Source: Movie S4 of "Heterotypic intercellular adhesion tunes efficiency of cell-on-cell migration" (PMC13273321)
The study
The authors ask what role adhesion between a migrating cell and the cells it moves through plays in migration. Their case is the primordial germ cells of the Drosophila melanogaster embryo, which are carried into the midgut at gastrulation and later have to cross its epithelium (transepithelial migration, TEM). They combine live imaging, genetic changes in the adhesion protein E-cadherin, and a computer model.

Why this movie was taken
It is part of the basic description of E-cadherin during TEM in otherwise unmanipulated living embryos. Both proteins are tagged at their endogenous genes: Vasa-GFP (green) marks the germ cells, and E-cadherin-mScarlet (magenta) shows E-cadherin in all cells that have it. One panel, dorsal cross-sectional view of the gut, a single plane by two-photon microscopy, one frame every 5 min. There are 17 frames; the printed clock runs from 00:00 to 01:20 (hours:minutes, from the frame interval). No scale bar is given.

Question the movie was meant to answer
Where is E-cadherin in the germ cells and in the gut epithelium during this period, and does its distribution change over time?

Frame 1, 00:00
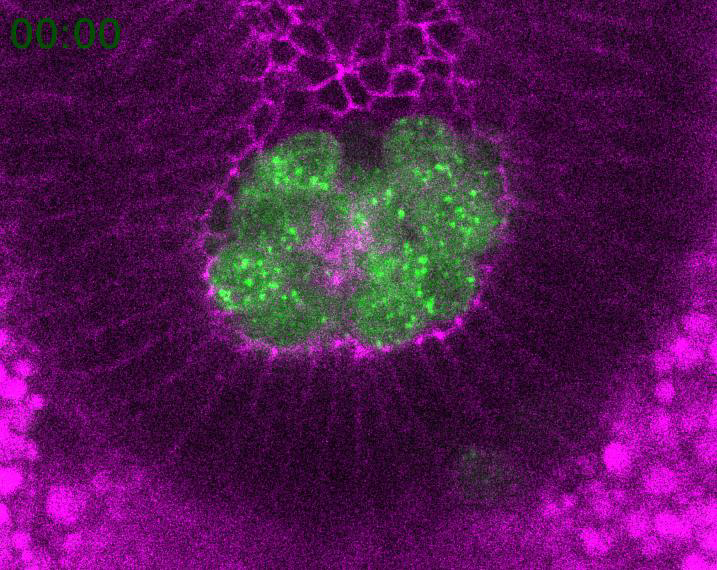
The primordial germ cells sit as a compact cluster inside the posterior midgut pocket, still enclosed by its epithelium. Vasa-GFP fills their cytoplasm and concentrates in bright puncta, probably germ granules. Around them, the midgut cells form a polarised wall: E-cadherin is concentrated in a beaded line where their apical ends face the cluster, as expected for adherens junctions, and only weakly marks the lateral membranes that radiate outward toward the basal side. The polygonal E-cadherin network next to the pocket probably belongs to adjoining epithelium cut across its cell outlines. The large bright globules farther out are most likely autofluorescent yolk, not E-cadherin.

The germ cells carry E-cadherin too. Its clearest signal is a diffuse patch at the cluster's very centre, where their inner ends meet, while their outer faces are hard to separate from the epithelial junctions. This fits the rosette known from other live imaging, in which germ cells enrich E-cadherin at their inward-facing rear and keep it on the surface as they detach, so that contraction at the rear, not E-cadherin loss, seems to release them (PMC7479147). They then cross as the midgut wall turns mesenchymal. The movie can test whether E-cadherin changes in either tissue during that period.

For now the barrier looks largely continuous and the cluster intact. One faint Vasa-positive body lies beyond the apical line, perhaps a germ cell mostly out of plane; this frame cannot show how it got there.

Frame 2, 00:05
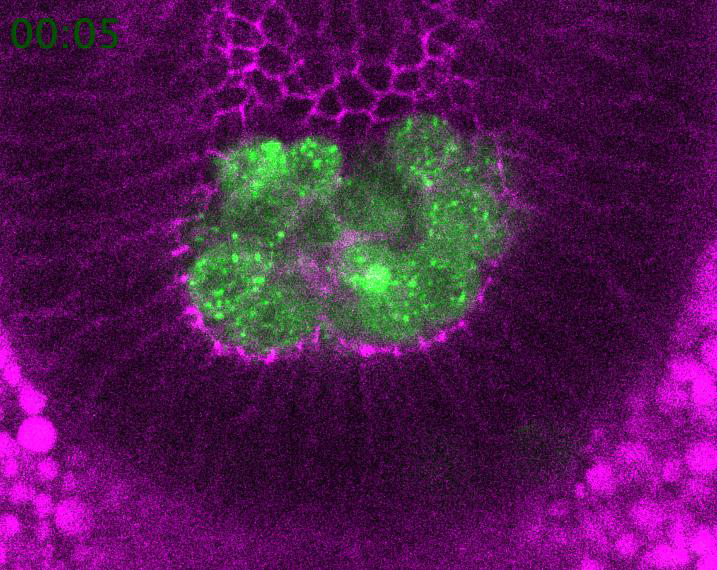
The germ cells shift against one another inside the pocket but stay together, and none visibly crosses the epithelium. Their outlines are rearranged and one now holds a large, intense Vasa accumulation, perhaps clustered germ granules or a brighter part of the cell entering the plane. The diffuse E-cadherin at the cluster's centre now looks more like seams running between rounded germ cells, which supports its being at germ cell-germ cell contacts. It looks somewhat weaker, but one interval in a single plane cannot separate loss of adhesion from a changed section.

In the midgut wall, E-cadherin still forms apical beads beneath the cluster, now more distinct, while along one flank the line is broken into short, separated bars. That could be early junction remodelling, or the wall being cut obliquely as the pocket moves; the neighbouring polygonal network has changed too, favouring some movement. The isolated Vasa-positive body has nearly faded from the plane, so it is no evidence of a crossing.

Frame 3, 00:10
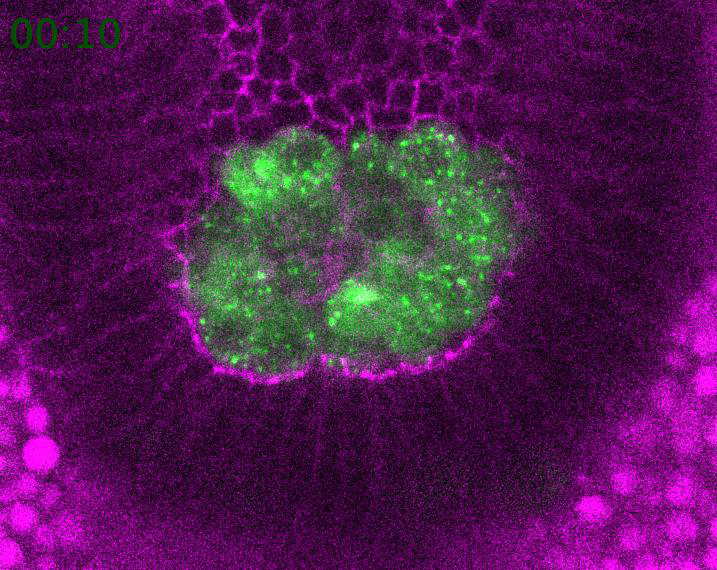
The germ cells fill the cleft between them as the cluster broadens, while the midgut wall stays closed around them. The open cleft nearest the polygonal epithelium is now occupied by Vasa-positive cytoplasm, so the outline is rounder, but the cluster's section is about a tenth larger than at 00:05, so this is not compaction. A cell may have shifted into the cleft, or the plane may now cut a wider part of the pocket; none has crossed the wall.

In the midgut epithelium, E-cadherin beads beneath the cluster and along its lower flank now join into a nearly continuous apical line. This weakens the idea that the earlier broken bars marked junction disassembly, and a changed section through the wall explains them better. The line is interrupted where it dips toward the cleft between two germ cells, but no cell enters there, so this is probably the apical surface folding to fit them.

Among the germ cells, the E-cadherin patch at the centre has faded: its excess over the rest of the cluster is less than half that at 00:00, while the apical line is about as bright as before. What remains is diffuse and extends along a seam between neighbours. The inner contacts may be losing or redistributing E-cadherin, or the plane may have left the middle of the rosette.

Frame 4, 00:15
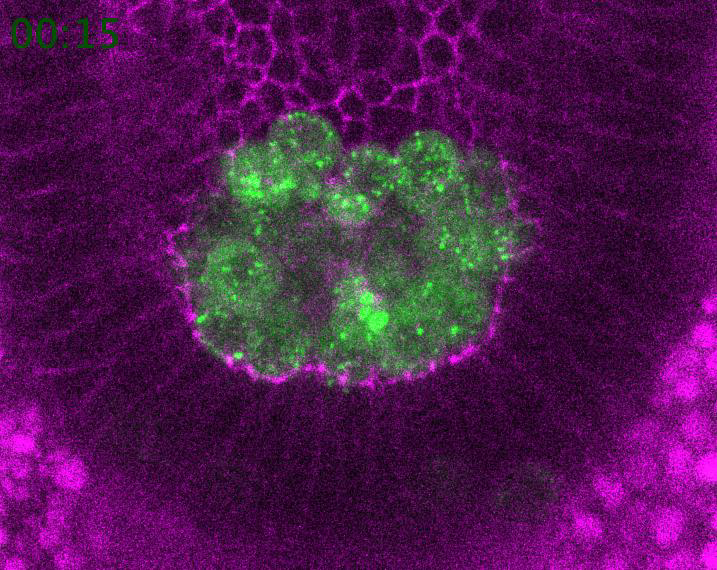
The germ cells nearest the polygonal epithelium now stand out as separate rounded bodies with clefts between them, while the cluster as a whole stays inside the pocket. Rounding would fit weakening contacts between germ cells, and the cluster's section keeps growing slightly, but diffuse E-cadherin still lies among the central cells about as strongly as at 00:10, so this interval adds no clear loss of it.

The midgut cells keep E-cadherin at their apical ends. Its line beneath the cluster again resolves into beads, probably separate junctions between neighbouring cells, and the back-and-forth between beads and line argues against steady disassembly. On the flank opposite the broken bars, Vasa-positive cytoplasm reaches the apical boundary, where E-cadherin fans outward. A germ cell may be pressing into the wall there, but an apical fold would look similar.

Two faint Vasa-positive bodies lie close together on the basal side, still without a visible route across.

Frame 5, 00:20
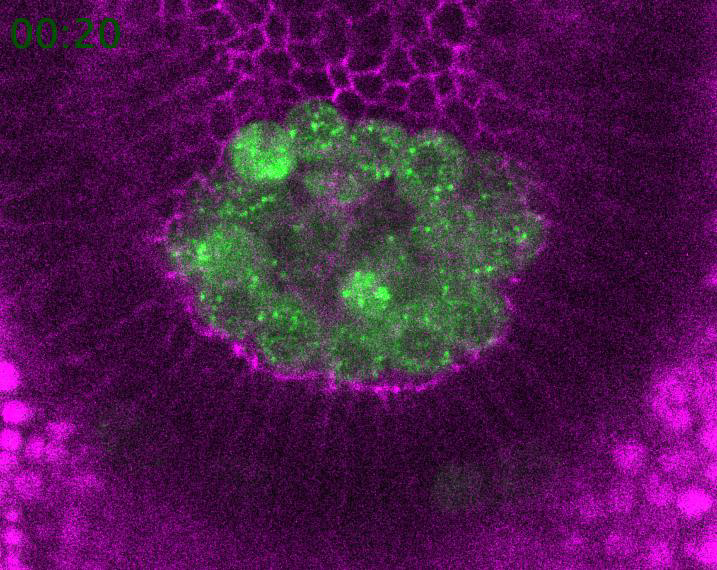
The germ cells spread toward the flanks of the pocket and now ring a centre with little Vasa, but none visibly crosses the wall. The cluster's section is almost 40% larger than at 00:00. Vasa-positive cytoplasm fills the pocket's two lateral corners, where only weak, patchy E-cadherin borders it. Germ cells may be pushing into the folds there, or the pocket may be widening in this section; the neighbouring polygonal network has shifted again, so part of the change is probably movement. The similar change on both flanks makes the local push I considered at 00:15 less likely.

Among the germ cells, only a faint E-cadherin seam remains near the centre and around a small central cell, covering much less of the cluster than the patch at 00:00. Some contact probably persists there as the cells round up. Beneath the cluster, the midgut cells' apical E-cadherin is again nearly continuous, so that barrier holds.

At least three faint Vasa-positive bodies lie on the basal side, two side by side as at 00:15 and one toward the opposite flank. They are probably germ cells mostly out of plane, so some seem to be outside the pocket already.

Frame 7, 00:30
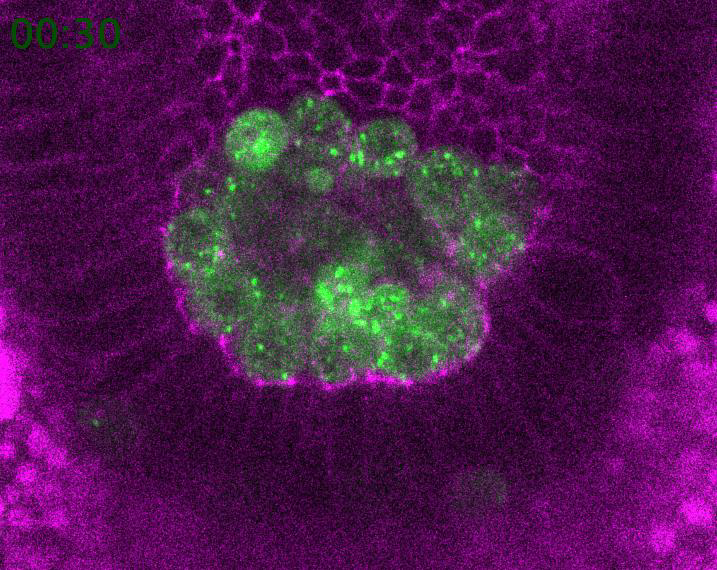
The germ cells are spreading out along the midgut wall, each rounder and more distinct, around a widening centre that holds little Vasa. The E-cadherin seam there has broken into faint patches, the clearest between cells on one side. That fits loosening contacts between germ cells, though cells leaving the plane would also thin the signal.

The midgut wall reshapes without visibly opening. On one flank its apical surface dents progressively inward between two groups of germ cells, with lateral membranes fanning from the dent. Just behind the dent an epithelial cell swells: a wedge-shaped profile at 00:25 becomes a large oval by 00:30, weakly outlined by E-cadherin and free of Vasa. It may be rounding for mitosis and helping to push the wall inward, though a cut through the wide part of a cell would look similar. No Vasa-positive cytoplasm extends through the wall there. Beneath the cluster, apical E-cadherin was continuous at 00:25 and is beaded again now, so the beading still is not steady junction loss.

On the basal side, one faint Vasa-positive body remains near each of the sites seen at 00:20. One now shows a punctum, supporting germ cells mostly out of plane, by an unseen route.

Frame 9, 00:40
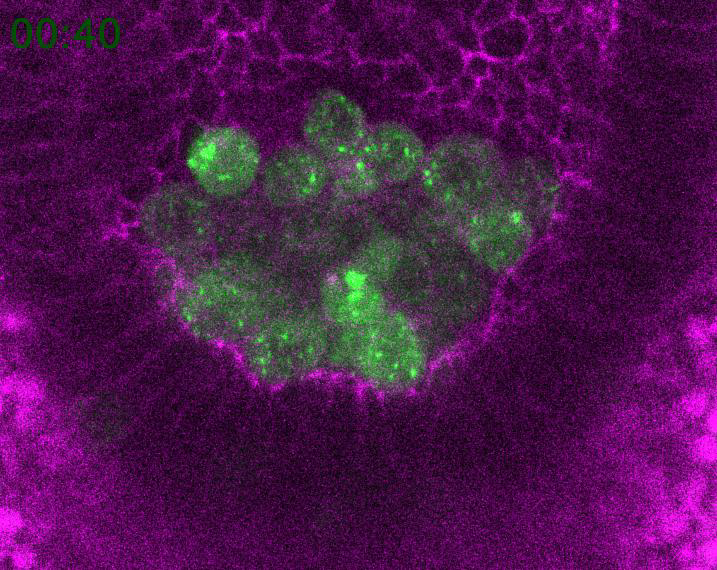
The germ cells are separating into individuals, most clearly next to the polygonal epithelium, where several are now nearly spherical with open gaps between them. The gaps show that contacts have released there, although the pocket also widens and some cells probably leave the plane. E-cadherin is not gone from them: small patches persist where a few cells still touch, and a spot sits on the edge of the cell with the brightest Vasa accumulation. In other live imaging, germ cells likewise keep surface E-cadherin as they detach, pulled apart by contraction at their rear (PMC7479147).

On the midgut wall's flank, the enlarged epithelial cell behind the dent is a nearly circular E-cadherin outline by 00:35, slightly wider than a germ cell and in contact with the fold, which is then deepest and rich in E-cadherin. By 00:40 the circle is gone and the fold has flattened into a sloping apical edge. Such brief rounding suggests mitosis, perhaps driving the fold, but nothing here marks chromosomes; the wall was not breached. The germ cells packed beside it have largely given way to a dim area inside the pocket. Beneath the cluster, apical E-cadherin looks thinner and more jagged, with short basal-pointing spurs along lateral membranes. This could be early junction remodelling or an oblique section.

No crossing is visible; one basal Vasa-positive body has faded from the plane and the other is barely detectable.

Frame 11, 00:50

--

● Goal of the exercise:
From the records, determine the number of lines holding the word "crossing", and state that number only.

● Solution to the exercise:
2